> Your assignment: From the records below, copy out each line that has the word "embryonic".

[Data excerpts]
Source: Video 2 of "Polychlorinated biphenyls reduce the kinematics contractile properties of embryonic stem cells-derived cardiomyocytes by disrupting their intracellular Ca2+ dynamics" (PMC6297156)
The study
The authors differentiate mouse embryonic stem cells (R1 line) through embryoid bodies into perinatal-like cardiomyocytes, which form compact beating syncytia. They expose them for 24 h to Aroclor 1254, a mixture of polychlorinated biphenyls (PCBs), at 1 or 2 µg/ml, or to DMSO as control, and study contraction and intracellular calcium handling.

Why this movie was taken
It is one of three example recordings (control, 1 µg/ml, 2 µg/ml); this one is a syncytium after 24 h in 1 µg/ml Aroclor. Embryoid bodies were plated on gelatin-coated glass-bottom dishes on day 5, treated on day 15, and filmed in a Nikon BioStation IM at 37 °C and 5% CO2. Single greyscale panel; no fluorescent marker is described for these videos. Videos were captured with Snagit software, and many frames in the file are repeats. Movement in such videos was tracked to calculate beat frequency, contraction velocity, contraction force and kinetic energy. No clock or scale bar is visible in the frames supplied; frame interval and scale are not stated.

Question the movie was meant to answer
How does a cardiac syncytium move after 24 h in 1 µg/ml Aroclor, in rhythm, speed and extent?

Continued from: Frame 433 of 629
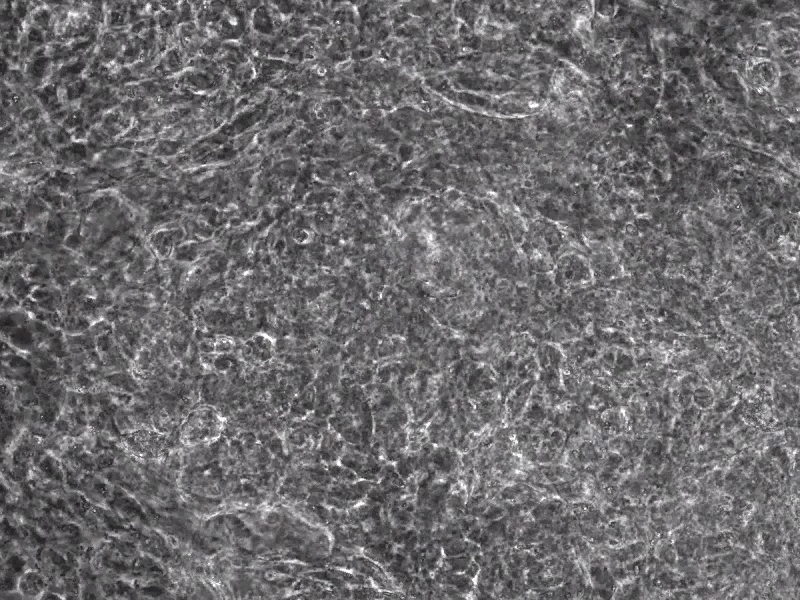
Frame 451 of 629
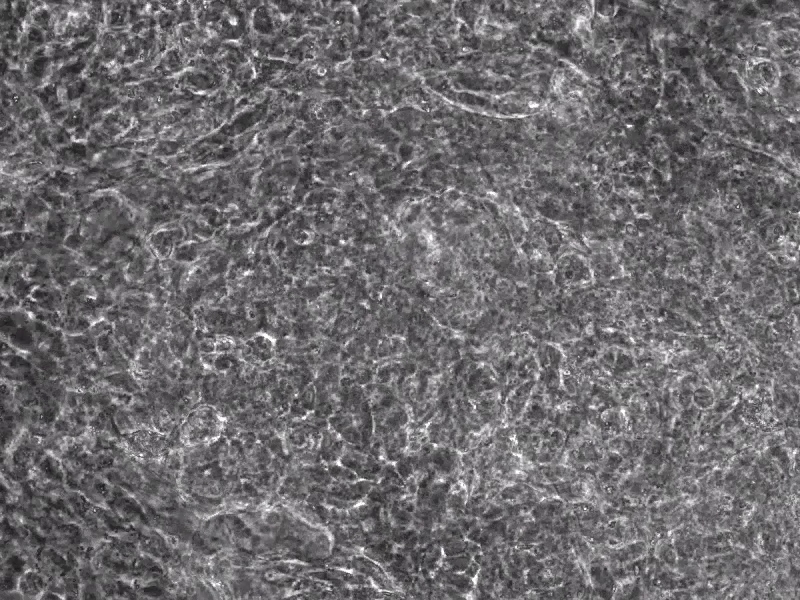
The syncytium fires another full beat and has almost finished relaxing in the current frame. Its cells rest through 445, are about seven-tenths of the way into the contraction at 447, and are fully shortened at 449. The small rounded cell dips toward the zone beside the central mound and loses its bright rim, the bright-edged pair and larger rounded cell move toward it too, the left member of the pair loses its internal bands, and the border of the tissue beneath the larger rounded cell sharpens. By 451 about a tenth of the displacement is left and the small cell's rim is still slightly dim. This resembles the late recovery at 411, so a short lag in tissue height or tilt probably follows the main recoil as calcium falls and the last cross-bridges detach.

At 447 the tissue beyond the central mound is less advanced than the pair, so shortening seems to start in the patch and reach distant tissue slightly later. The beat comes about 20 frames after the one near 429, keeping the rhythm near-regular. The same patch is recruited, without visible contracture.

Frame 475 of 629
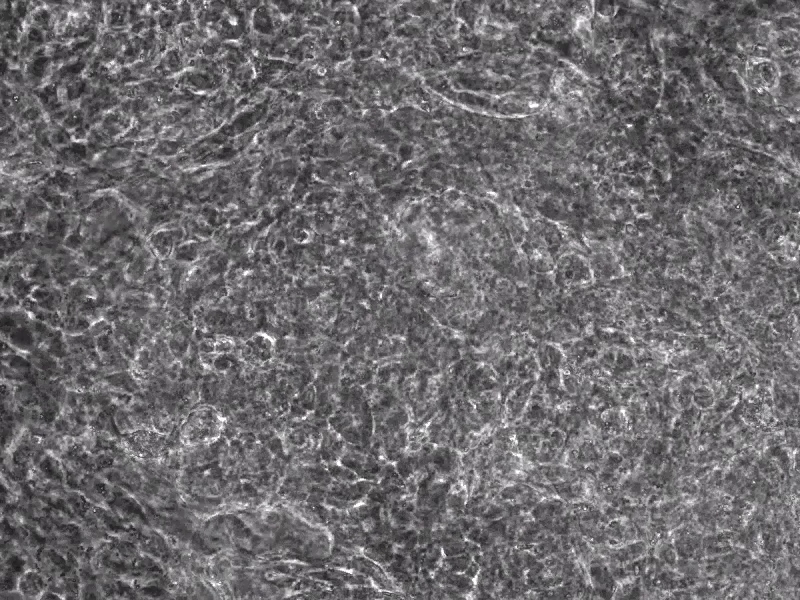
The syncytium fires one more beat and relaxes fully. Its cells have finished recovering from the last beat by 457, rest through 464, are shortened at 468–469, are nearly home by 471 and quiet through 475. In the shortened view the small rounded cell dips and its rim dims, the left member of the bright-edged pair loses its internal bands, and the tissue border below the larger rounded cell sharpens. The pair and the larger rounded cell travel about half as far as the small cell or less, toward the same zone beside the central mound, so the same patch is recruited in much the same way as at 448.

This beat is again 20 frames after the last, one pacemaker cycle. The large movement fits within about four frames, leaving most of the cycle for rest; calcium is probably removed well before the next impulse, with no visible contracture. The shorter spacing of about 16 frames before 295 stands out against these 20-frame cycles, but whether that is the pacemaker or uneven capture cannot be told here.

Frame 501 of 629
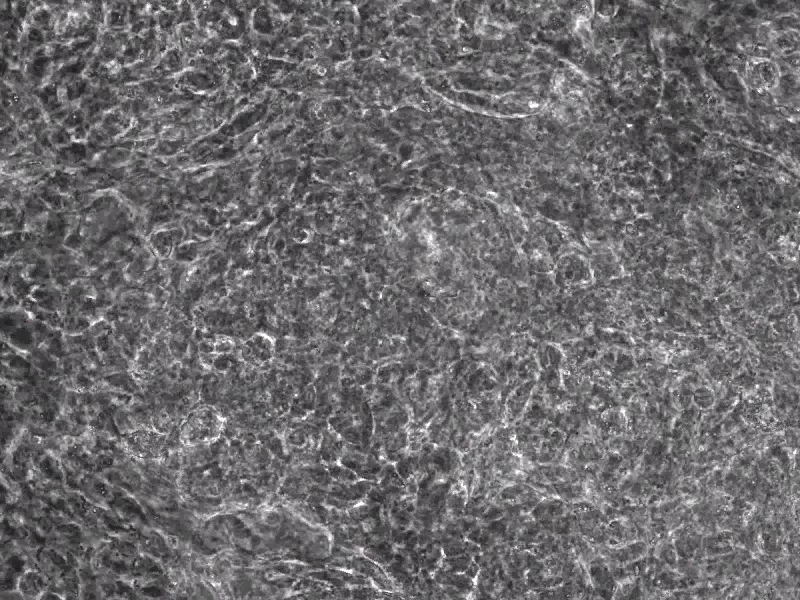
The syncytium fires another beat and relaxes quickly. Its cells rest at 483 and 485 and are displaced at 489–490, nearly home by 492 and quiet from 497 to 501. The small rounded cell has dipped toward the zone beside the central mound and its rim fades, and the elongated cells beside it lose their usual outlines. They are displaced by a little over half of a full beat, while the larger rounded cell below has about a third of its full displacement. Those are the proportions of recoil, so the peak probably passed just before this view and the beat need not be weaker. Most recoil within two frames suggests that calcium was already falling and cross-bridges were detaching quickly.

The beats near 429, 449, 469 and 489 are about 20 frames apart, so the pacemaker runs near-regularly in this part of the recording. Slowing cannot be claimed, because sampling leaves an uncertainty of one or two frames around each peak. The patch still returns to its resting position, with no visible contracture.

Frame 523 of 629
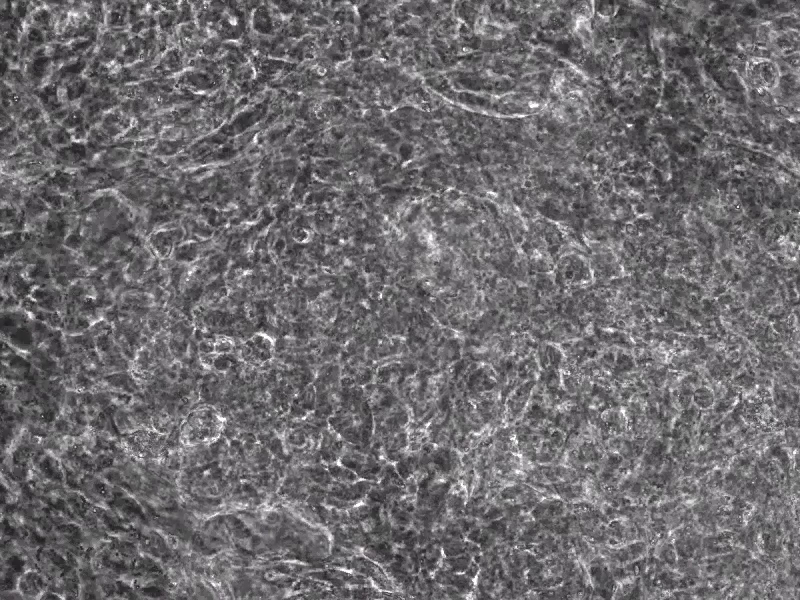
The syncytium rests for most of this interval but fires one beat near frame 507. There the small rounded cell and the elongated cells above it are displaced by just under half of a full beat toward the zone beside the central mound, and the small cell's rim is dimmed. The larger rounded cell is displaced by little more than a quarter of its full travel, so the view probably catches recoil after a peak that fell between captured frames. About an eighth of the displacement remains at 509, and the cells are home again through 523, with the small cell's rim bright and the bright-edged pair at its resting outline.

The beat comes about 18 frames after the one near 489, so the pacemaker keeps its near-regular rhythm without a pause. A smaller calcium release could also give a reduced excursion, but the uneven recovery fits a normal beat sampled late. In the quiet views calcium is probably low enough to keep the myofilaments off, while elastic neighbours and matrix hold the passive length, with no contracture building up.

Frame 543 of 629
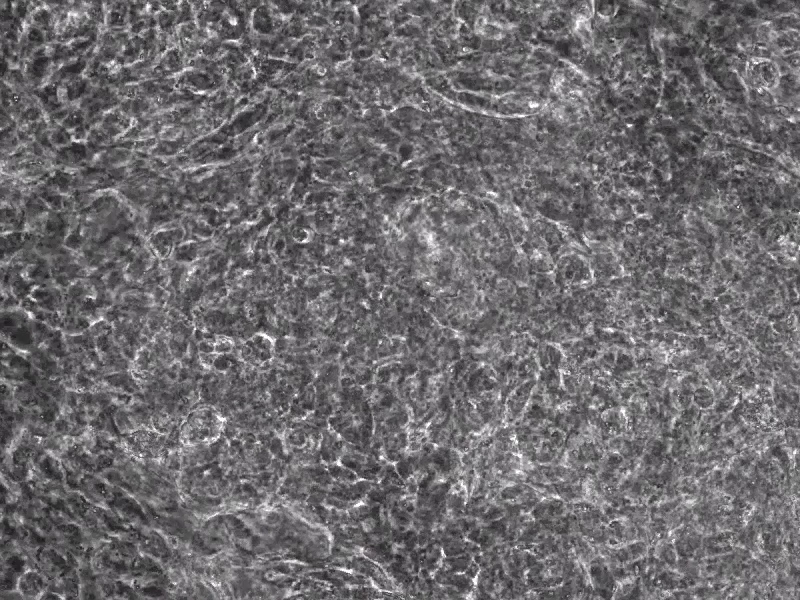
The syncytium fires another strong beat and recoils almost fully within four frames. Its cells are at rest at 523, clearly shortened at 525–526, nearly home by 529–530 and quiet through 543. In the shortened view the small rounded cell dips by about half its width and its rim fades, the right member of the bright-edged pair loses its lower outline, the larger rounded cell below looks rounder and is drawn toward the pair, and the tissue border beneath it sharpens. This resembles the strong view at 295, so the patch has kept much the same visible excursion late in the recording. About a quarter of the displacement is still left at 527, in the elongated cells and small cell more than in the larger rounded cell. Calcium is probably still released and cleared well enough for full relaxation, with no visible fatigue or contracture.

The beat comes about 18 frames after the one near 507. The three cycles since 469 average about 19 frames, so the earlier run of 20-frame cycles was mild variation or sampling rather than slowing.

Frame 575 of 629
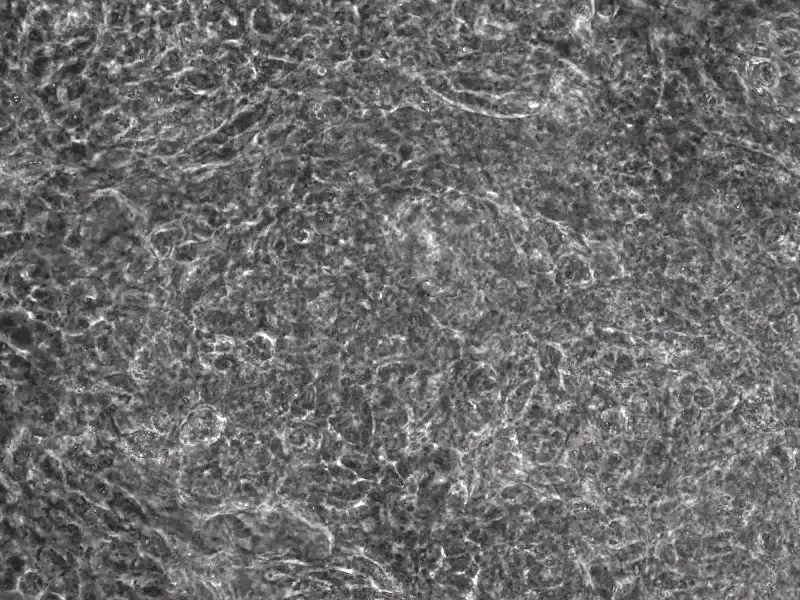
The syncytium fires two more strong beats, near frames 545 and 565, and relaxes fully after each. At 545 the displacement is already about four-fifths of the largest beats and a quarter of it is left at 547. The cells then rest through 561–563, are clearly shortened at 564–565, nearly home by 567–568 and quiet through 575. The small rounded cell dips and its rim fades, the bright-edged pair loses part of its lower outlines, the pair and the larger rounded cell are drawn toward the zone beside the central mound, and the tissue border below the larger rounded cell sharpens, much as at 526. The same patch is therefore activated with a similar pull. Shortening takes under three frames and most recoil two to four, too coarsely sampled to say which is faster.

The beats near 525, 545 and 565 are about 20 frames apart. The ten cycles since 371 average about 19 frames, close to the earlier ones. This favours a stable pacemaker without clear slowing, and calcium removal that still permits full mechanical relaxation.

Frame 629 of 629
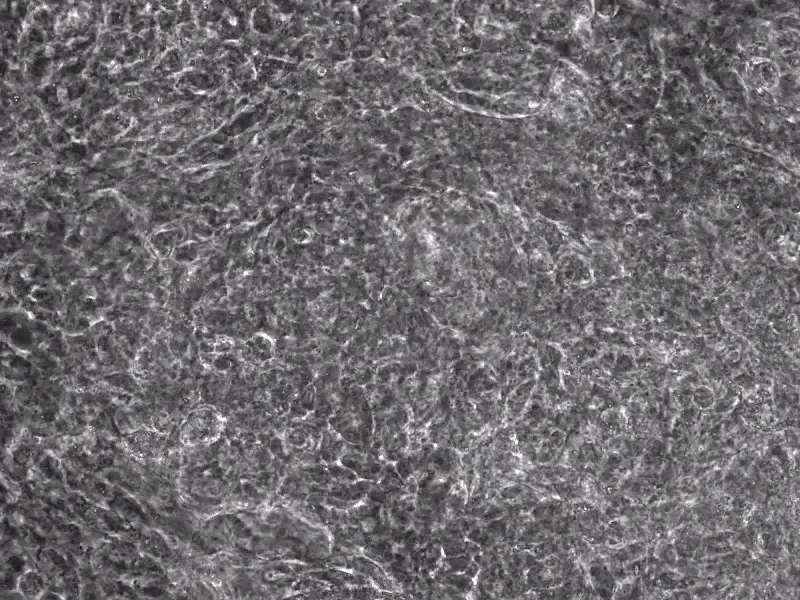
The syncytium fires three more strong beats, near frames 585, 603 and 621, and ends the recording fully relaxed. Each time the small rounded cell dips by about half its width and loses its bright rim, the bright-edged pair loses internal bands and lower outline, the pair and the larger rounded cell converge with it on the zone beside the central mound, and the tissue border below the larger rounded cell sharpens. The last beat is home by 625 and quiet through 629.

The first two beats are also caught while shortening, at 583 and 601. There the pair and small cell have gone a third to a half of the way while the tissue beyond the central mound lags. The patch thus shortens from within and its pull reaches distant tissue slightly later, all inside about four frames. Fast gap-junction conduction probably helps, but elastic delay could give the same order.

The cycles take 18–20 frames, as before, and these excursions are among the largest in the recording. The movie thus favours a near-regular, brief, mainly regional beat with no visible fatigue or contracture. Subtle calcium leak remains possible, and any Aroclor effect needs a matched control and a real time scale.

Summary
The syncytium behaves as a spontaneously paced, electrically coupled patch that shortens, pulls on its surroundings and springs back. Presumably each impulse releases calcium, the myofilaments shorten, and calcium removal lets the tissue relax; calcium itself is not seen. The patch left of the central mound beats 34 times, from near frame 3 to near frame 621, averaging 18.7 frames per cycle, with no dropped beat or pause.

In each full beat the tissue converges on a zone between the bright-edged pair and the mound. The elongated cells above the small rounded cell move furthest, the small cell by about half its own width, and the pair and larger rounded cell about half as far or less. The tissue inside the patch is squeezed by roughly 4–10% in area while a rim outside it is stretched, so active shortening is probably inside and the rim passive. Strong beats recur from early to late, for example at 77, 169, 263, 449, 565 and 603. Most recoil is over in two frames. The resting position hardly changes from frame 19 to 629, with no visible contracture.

> Reply to the exercise:
Source: Video 2 of "Polychlorinated biphenyls reduce the kinematics contractile properties of embryonic stem cells-derived cardiomyocytes by disrupting their intracellular Ca2+ dynamics" (PMC6297156)
The authors differentiate mouse embryonic stem cells (R1 line) through embryoid bodies into perinatal-like cardiomyocytes, which form compact beating syncytia. They expose them for 24 h to Aroclor 1254, a mixture of polychlorinated biphenyls (PCBs), at 1 or 2 µg/ml, or to DMSO as control, and study contraction and intracellular calcium handling.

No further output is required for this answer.